On the matter of participation, for those running this cooperative, it was interesting to find that gig workers typically know their earning patterns are manipulated by algorithms – often resonating that “I have a theory about it, and how I can change the outcomes.” They want the digital tools to understand their data, and to gain more from it as a community of workers beyond what is afforded to them under large companies.
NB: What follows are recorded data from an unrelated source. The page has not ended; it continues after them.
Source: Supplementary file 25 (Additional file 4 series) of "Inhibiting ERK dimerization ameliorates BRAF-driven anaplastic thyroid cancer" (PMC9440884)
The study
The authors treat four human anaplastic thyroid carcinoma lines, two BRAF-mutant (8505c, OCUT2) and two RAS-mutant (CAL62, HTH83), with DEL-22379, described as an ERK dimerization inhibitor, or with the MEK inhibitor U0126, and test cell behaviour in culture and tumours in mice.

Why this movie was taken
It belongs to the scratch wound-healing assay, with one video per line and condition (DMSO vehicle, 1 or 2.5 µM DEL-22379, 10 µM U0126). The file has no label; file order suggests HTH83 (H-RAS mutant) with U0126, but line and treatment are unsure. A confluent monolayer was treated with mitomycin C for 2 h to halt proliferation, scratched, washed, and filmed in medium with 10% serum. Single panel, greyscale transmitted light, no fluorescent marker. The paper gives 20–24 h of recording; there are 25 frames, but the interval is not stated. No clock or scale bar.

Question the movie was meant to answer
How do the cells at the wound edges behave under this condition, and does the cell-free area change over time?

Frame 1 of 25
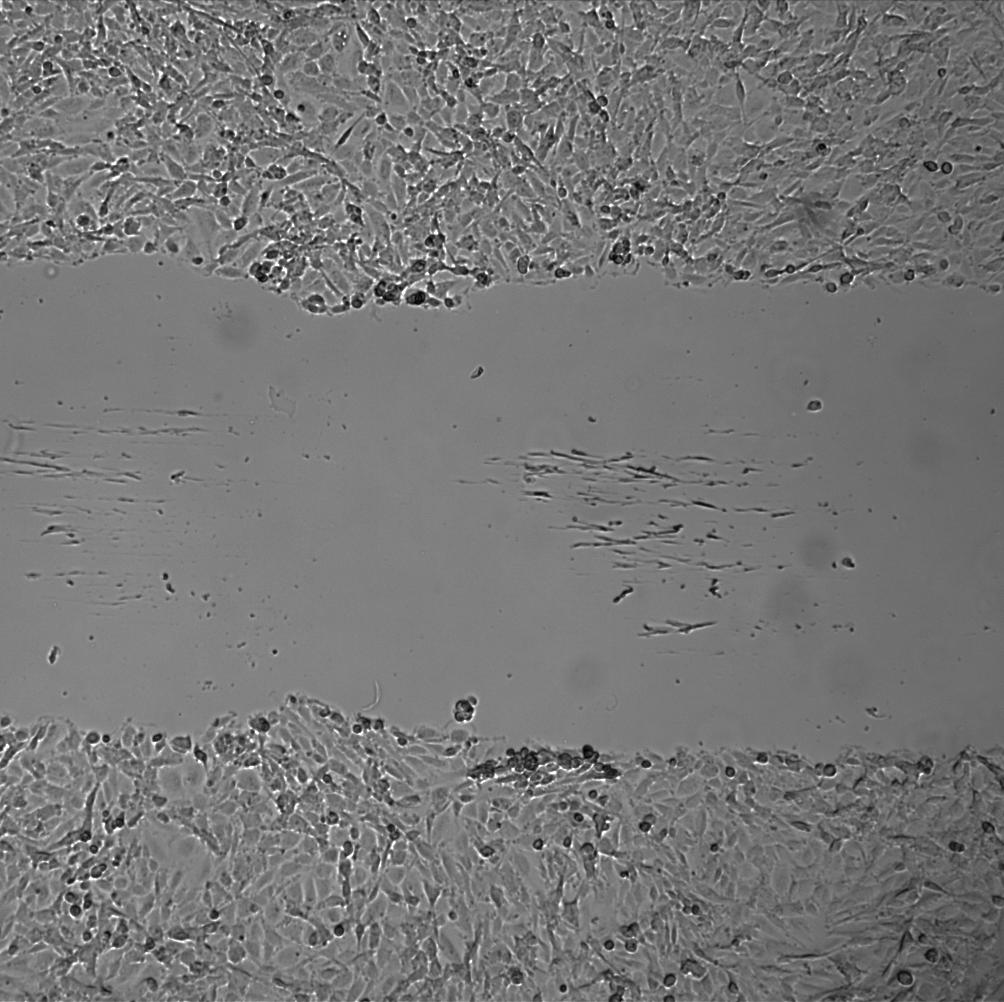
Two sheets of thyroid carcinoma cells face each other across a fresh wound, which spans a little under half the height of the field. The cells are a mix of spindle-shaped and polygonal, tightly packed but irregularly arranged, which fits the poorly differentiated, partly mesenchymal character of anaplastic carcinoma. In other monolayers, losing neighbours frees edge cells to polarise: Rac and Arp2/3 drive actin into lamellipodia, new integrin adhesions grip the substrate, and myosin pulls the cell body forward. ERK supports this by promoting adhesion turnover and protrusion, and mutant RAS would keep that pathway active through RAF and MEK. If this is the U0126 condition, as file order suggests, MEK is blocked and the movie tests how much movement persists in serum. Because mitomycin C cross-links DNA and halts division, any closure should mostly reflect migration and spreading.

At this point the sheet appears freshly injured and barely responding. Both margins are fairly blunt, with few broad lamellipodia, and rounded cells are heaped along them, probably peeled back by the scratch and damaged or dying. The streaks in the gap run along the scratch, so they are probably torn cell remnants or scored plastic rather than migrating cells.

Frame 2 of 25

Who is the collective?’ : Decolonising data governance discourse

This Deep Dive also raised pertinent questions surrounding the language, power dynamics, and cultural nuances of data protection and management discourse. When we think about cooperatives as the ‘individual opting into a collective for common good,’ how are we defining this ‘good’? How many collectives are out there, who is defining the collective and where is the space for the marginalised, the more vulnerable within data envisioned as a collective? If one does not weigh these questions, how can one move toward a truly equitable data economy – one that does not end up appealing to systemic concepts that have harmed vulnerable communities.

A pure individualist vision of the data economy holds the risk of weaponisation against minorities or vulnerable communities. Notions of ‘greater good’ have historically ignored minorities, and it is important to protect these communities from opting into their own oppression through a possibly utilitarian conception of data governance. As such, Eurocentric technology and data governance solutions must be rethought in a way that empowers oppressed communities rather than adding another layer to existing disadvantages. Further, a lot of the marginalised members of a cooperative may have epistemic disadvantages even if they are part of a collective governance group. There is certainly a need to empower individuals in the data economy, but this restructuring must involve weaker sections as well – without oppressing them further or structurally infantilising their agency.
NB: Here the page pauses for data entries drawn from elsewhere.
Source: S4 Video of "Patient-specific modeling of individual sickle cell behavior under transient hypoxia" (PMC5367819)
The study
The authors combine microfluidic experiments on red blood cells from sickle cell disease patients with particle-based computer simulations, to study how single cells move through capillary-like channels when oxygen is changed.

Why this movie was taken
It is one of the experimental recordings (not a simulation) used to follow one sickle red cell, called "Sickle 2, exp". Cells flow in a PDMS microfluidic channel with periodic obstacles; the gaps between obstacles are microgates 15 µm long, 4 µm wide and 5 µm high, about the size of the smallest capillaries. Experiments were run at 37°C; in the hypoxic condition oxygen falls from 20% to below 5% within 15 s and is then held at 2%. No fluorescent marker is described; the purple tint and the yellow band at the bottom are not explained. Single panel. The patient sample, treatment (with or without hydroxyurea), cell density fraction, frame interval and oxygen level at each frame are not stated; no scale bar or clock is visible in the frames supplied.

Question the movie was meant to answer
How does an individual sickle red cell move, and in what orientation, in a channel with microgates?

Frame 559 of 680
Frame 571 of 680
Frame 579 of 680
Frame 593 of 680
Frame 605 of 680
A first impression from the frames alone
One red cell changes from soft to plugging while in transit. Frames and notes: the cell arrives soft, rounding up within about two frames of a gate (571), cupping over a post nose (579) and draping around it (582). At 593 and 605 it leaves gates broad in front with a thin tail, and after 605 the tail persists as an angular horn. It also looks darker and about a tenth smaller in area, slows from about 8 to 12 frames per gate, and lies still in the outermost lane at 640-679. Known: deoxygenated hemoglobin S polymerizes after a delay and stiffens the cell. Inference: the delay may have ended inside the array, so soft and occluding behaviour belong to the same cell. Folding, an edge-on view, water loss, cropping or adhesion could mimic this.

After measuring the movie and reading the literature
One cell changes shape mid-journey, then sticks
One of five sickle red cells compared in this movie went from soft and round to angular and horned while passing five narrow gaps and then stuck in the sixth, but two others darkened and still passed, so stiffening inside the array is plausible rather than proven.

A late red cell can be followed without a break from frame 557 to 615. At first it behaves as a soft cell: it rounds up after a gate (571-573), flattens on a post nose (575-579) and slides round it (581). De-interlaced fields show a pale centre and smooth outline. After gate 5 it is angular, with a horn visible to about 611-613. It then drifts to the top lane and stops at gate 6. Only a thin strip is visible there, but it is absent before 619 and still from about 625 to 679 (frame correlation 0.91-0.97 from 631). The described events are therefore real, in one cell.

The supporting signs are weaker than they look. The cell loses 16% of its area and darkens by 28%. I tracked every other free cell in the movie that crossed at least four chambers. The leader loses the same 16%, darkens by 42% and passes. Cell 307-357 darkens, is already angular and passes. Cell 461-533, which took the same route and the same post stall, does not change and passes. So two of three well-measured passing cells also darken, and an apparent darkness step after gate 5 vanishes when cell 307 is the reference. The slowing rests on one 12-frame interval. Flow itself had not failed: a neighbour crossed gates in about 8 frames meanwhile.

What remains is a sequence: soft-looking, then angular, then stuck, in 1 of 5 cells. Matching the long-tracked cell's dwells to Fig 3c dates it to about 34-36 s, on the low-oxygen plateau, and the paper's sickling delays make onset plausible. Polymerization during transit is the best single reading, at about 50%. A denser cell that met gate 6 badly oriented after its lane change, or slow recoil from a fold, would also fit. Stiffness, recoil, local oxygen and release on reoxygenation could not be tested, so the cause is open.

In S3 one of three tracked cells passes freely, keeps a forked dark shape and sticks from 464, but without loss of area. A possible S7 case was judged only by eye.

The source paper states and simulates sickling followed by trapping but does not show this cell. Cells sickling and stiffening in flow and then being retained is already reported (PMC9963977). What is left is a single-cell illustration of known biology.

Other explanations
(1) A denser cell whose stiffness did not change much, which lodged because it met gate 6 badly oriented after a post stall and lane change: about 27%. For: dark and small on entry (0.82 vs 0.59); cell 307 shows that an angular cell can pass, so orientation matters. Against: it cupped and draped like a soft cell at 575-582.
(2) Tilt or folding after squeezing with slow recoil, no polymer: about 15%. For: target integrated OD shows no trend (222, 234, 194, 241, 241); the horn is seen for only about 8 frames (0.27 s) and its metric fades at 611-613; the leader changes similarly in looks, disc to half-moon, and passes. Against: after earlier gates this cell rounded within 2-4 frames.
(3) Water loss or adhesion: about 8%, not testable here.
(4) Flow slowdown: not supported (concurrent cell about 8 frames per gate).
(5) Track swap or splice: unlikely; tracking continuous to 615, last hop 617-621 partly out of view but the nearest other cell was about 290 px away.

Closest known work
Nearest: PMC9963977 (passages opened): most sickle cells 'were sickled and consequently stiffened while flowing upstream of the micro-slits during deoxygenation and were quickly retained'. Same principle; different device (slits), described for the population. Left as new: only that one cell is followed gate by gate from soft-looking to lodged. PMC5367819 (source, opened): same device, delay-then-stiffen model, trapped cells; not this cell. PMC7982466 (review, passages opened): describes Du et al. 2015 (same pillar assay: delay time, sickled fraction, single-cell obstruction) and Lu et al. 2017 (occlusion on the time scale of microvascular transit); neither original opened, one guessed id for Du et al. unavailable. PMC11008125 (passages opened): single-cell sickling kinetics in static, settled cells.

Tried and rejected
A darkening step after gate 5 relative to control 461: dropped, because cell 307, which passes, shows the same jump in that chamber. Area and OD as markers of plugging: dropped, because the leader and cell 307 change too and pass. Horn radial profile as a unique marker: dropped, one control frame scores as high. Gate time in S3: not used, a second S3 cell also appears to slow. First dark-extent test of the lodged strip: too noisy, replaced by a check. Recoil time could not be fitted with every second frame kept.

In closing, perhaps the need of the hour is larger than what may be considered ‘a group of people deciding for many others.’ Perhaps newer conceptions of democratic data governance must seek to empower not just ‘citizenry at large,’ but look to add complexity to the concept of the citizenry and ask who has agency within it. How can we use data and unlock its value to address a challenge as old as time – meaningfully bridging the gap for the vulnerable sections of our society?